> [Aim of the exercise]: Leave out the pictures and return every entry exactly as it appears.

> [Input material]:

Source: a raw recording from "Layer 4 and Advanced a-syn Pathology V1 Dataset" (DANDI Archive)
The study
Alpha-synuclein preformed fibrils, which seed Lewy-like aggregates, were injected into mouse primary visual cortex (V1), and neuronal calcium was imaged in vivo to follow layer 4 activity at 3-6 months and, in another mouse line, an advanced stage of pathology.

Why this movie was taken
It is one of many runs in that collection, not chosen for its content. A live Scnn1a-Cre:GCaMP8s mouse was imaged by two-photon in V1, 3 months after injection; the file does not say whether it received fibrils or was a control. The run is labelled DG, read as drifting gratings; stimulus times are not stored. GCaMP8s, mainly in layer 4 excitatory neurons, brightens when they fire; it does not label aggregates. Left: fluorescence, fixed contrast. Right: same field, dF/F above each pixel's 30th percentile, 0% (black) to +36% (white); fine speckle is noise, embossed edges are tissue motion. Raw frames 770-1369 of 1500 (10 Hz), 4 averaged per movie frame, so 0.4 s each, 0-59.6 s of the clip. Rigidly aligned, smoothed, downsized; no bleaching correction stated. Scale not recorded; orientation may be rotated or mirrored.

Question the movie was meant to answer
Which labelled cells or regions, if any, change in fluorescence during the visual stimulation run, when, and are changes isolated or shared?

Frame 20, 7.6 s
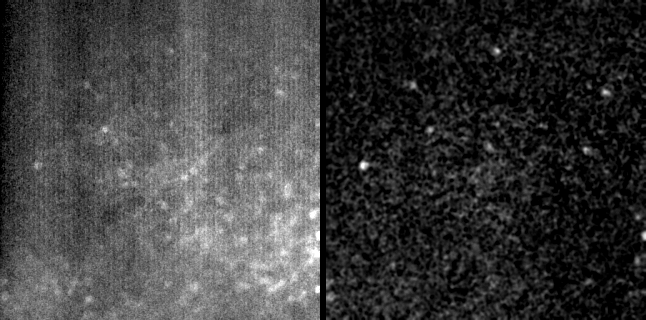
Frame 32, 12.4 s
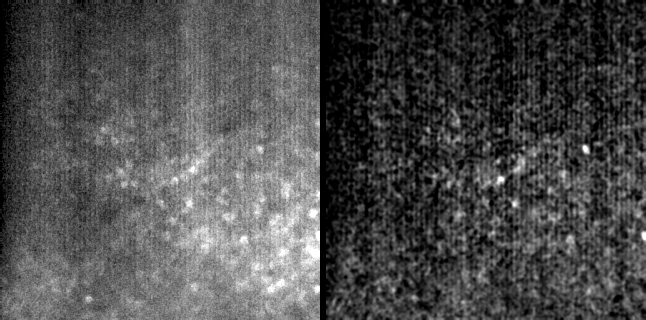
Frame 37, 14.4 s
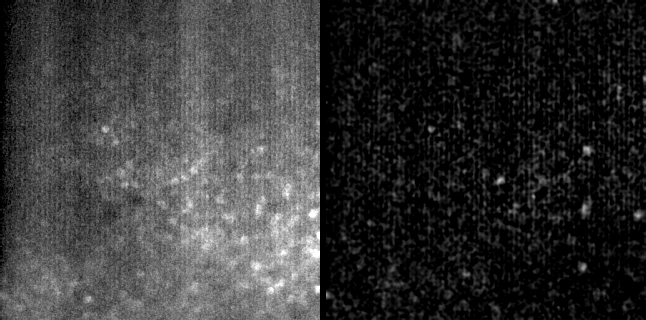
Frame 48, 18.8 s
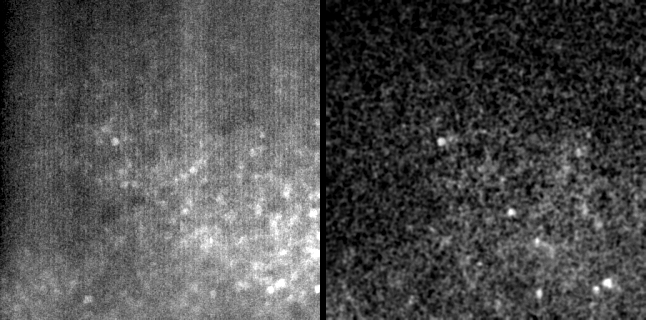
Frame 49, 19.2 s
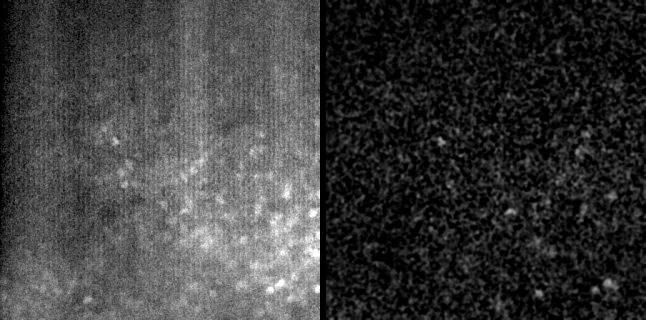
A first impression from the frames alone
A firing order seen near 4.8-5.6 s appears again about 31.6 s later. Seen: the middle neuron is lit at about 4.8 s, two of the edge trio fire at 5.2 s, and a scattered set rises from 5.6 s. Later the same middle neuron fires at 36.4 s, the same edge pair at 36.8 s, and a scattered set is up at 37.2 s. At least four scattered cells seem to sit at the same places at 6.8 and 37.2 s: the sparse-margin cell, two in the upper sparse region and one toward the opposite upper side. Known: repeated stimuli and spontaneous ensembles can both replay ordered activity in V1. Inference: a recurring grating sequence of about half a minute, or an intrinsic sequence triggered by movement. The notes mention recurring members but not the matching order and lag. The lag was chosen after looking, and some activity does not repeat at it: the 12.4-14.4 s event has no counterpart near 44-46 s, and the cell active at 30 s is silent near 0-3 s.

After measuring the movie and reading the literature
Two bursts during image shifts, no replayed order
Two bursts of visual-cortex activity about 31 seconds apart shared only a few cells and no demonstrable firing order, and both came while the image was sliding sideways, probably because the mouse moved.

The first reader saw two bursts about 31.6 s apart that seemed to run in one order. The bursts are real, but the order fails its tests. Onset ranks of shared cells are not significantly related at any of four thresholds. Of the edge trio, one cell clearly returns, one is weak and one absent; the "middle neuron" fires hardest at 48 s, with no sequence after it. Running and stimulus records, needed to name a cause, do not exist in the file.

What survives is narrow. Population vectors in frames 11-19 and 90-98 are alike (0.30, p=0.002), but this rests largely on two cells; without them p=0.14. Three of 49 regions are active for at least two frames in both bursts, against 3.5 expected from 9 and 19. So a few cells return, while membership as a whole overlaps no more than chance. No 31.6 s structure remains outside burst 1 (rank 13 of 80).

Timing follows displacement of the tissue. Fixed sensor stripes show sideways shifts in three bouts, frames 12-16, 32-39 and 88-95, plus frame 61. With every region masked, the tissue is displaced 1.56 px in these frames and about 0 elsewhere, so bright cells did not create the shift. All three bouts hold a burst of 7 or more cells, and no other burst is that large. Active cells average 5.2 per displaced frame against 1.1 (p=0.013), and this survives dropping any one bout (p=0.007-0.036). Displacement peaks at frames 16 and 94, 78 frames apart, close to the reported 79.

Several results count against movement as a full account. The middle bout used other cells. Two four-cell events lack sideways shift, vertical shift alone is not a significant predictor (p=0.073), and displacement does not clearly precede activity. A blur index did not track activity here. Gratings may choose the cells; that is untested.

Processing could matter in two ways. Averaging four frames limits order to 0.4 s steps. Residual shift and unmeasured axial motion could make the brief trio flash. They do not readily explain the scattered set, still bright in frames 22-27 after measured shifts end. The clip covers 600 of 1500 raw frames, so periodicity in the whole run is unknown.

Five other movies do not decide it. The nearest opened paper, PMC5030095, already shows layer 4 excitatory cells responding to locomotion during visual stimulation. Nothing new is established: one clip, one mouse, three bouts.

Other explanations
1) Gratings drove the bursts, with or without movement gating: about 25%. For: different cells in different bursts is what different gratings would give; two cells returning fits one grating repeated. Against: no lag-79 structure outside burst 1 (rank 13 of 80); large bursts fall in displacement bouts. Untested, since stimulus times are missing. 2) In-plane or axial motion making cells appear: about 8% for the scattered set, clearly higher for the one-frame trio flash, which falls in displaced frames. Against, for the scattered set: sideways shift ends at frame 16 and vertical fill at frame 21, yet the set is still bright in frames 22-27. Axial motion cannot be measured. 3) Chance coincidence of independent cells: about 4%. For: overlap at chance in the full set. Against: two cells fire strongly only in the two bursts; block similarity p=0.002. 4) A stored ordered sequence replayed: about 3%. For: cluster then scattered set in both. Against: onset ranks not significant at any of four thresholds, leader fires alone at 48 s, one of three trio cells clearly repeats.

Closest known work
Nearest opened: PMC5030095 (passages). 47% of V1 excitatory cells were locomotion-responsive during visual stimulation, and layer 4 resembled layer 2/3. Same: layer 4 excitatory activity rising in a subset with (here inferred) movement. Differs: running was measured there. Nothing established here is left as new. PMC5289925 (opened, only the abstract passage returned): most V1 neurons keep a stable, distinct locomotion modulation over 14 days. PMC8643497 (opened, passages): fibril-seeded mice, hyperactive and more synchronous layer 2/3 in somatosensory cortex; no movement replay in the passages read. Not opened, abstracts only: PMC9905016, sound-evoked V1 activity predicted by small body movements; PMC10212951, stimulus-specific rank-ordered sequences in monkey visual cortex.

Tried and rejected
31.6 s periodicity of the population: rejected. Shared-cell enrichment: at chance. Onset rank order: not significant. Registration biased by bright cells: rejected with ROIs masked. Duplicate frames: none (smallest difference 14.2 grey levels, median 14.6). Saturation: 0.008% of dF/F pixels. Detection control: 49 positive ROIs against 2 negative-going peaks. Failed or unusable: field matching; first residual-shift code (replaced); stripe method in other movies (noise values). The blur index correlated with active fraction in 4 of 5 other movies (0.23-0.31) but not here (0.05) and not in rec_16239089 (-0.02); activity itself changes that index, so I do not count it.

> [Output of the task]:
Source: a raw recording from "Layer 4 and Advanced a-syn Pathology V1 Dataset" (DANDI Archive)
The study
Alpha-synuclein preformed fibrils, which seed Lewy-like aggregates, were injected into mouse primary visual cortex (V1), and neuronal calcium was imaged in vivo to follow layer 4 activity at 3-6 months and, in another mouse line, an advanced stage of pathology.

Why this movie was taken
It is one of many runs in that collection, not chosen for its content. A live Scnn1a-Cre:GCaMP8s mouse was imaged by two-photon in V1, 3 months after injection; the file does not say whether it received fibrils or was a control. The run is labelled DG, read as drifting gratings; stimulus times are not stored. GCaMP8s, mainly in layer 4 excitatory neurons, brightens when they fire; it does not label aggregates. Left: fluorescence, fixed contrast. Right: same field, dF/F above each pixel's 30th percentile, 0% (black) to +36% (white); fine speckle is noise, embossed edges are tissue motion. Raw frames 770-1369 of 1500 (10 Hz), 4 averaged per movie frame, so 0.4 s each, 0-59.6 s of the clip. Rigidly aligned, smoothed, downsized; no bleaching correction stated. Scale not recorded; orientation may be rotated or mirrored.

Question the movie was meant to answer
Which labelled cells or regions, if any, change in fluorescence during the visual stimulation run, when, and are changes isolated or shared?

Frame 20, 7.6 s
Frame 32, 12.4 s
Frame 37, 14.4 s
Frame 48, 18.8 s
Frame 49, 19.2 s
A first impression from the frames alone
A firing order seen near 4.8-5.6 s appears again about 31.6 s later. Seen: the middle neuron is lit at about 4.8 s, two of the edge trio fire at 5.2 s, and a scattered set rises from 5.6 s. Later the same middle neuron fires at 36.4 s, the same edge pair at 36.8 s, and a scattered set is up at 37.2 s. At least four scattered cells seem to sit at the same places at 6.8 and 37.2 s: the sparse-margin cell, two in the upper sparse region and one toward the opposite upper side. Known: repeated stimuli and spontaneous ensembles can both replay ordered activity in V1. Inference: a recurring grating sequence of about half a minute, or an intrinsic sequence triggered by movement. The notes mention recurring members but not the matching order and lag. The lag was chosen after looking, and some activity does not repeat at it: the 12.4-14.4 s event has no counterpart near 44-46 s, and the cell active at 30 s is silent near 0-3 s.

After measuring the movie and reading the literature
Two bursts during image shifts, no replayed order
Two bursts of visual-cortex activity about 31 seconds apart shared only a few cells and no demonstrable firing order, and both came while the image was sliding sideways, probably because the mouse moved.

The first reader saw two bursts about 31.6 s apart that seemed to run in one order. The bursts are real, but the order fails its tests. Onset ranks of shared cells are not significantly related at any of four thresholds. Of the edge trio, one cell clearly returns, one is weak and one absent; the "middle neuron" fires hardest at 48 s, with no sequence after it. Running and stimulus records, needed to name a cause, do not exist in the file.

What survives is narrow. Population vectors in frames 11-19 and 90-98 are alike (0.30, p=0.002), but this rests largely on two cells; without them p=0.14. Three of 49 regions are active for at least two frames in both bursts, against 3.5 expected from 9 and 19. So a few cells return, while membership as a whole overlaps no more than chance. No 31.6 s structure remains outside burst 1 (rank 13 of 80).

Timing follows displacement of the tissue. Fixed sensor stripes show sideways shifts in three bouts, frames 12-16, 32-39 and 88-95, plus frame 61. With every region masked, the tissue is displaced 1.56 px in these frames and about 0 elsewhere, so bright cells did not create the shift. All three bouts hold a burst of 7 or more cells, and no other burst is that large. Active cells average 5.2 per displaced frame against 1.1 (p=0.013), and this survives dropping any one bout (p=0.007-0.036). Displacement peaks at frames 16 and 94, 78 frames apart, close to the reported 79.

Several results count against movement as a full account. The middle bout used other cells. Two four-cell events lack sideways shift, vertical shift alone is not a significant predictor (p=0.073), and displacement does not clearly precede activity. A blur index did not track activity here. Gratings may choose the cells; that is untested.

Processing could matter in two ways. Averaging four frames limits order to 0.4 s steps. Residual shift and unmeasured axial motion could make the brief trio flash. They do not readily explain the scattered set, still bright in frames 22-27 after measured shifts end. The clip covers 600 of 1500 raw frames, so periodicity in the whole run is unknown.

Five other movies do not decide it. The nearest opened paper, PMC5030095, already shows layer 4 excitatory cells responding to locomotion during visual stimulation. Nothing new is established: one clip, one mouse, three bouts.

Other explanations
1) Gratings drove the bursts, with or without movement gating: about 25%. For: different cells in different bursts is what different gratings would give; two cells returning fits one grating repeated. Against: no lag-79 structure outside burst 1 (rank 13 of 80); large bursts fall in displacement bouts. Untested, since stimulus times are missing. 2) In-plane or axial motion making cells appear: about 8% for the scattered set, clearly higher for the one-frame trio flash, which falls in displaced frames. Against, for the scattered set: sideways shift ends at frame 16 and vertical fill at frame 21, yet the set is still bright in frames 22-27. Axial motion cannot be measured. 3) Chance coincidence of independent cells: about 4%. For: overlap at chance in the full set. Against: two cells fire strongly only in the two bursts; block similarity p=0.002. 4) A stored ordered sequence replayed: about 3%. For: cluster then scattered set in both. Against: onset ranks not significant at any of four thresholds, leader fires alone at 48 s, one of three trio cells clearly repeats.

Closest known work
Nearest opened: PMC5030095 (passages). 47% of V1 excitatory cells were locomotion-responsive during visual stimulation, and layer 4 resembled layer 2/3. Same: layer 4 excitatory activity rising in a subset with (here inferred) movement. Differs: running was measured there. Nothing established here is left as new. PMC5289925 (opened, only the abstract passage returned): most V1 neurons keep a stable, distinct locomotion modulation over 14 days. PMC8643497 (opened, passages): fibril-seeded mice, hyperactive and more synchronous layer 2/3 in somatosensory cortex; no movement replay in the passages read. Not opened, abstracts only: PMC9905016, sound-evoked V1 activity predicted by small body movements; PMC10212951, stimulus-specific rank-ordered sequences in monkey visual cortex.

Tried and rejected
31.6 s periodicity of the population: rejected. Shared-cell enrichment: at chance. Onset rank order: not significant. Registration biased by bright cells: rejected with ROIs masked. Duplicate frames: none (smallest difference 14.2 grey levels, median 14.6). Saturation: 0.008% of dF/F pixels. Detection control: 49 positive ROIs against 2 negative-going peaks. Failed or unusable: field matching; first residual-shift code (replaced); stripe method in other movies (noise values). The blur index correlated with active fraction in 4 of 5 other movies (0.23-0.31) but not here (0.05) and not in rec_16239089 (-0.02); activity itself changes that index, so I do not count it.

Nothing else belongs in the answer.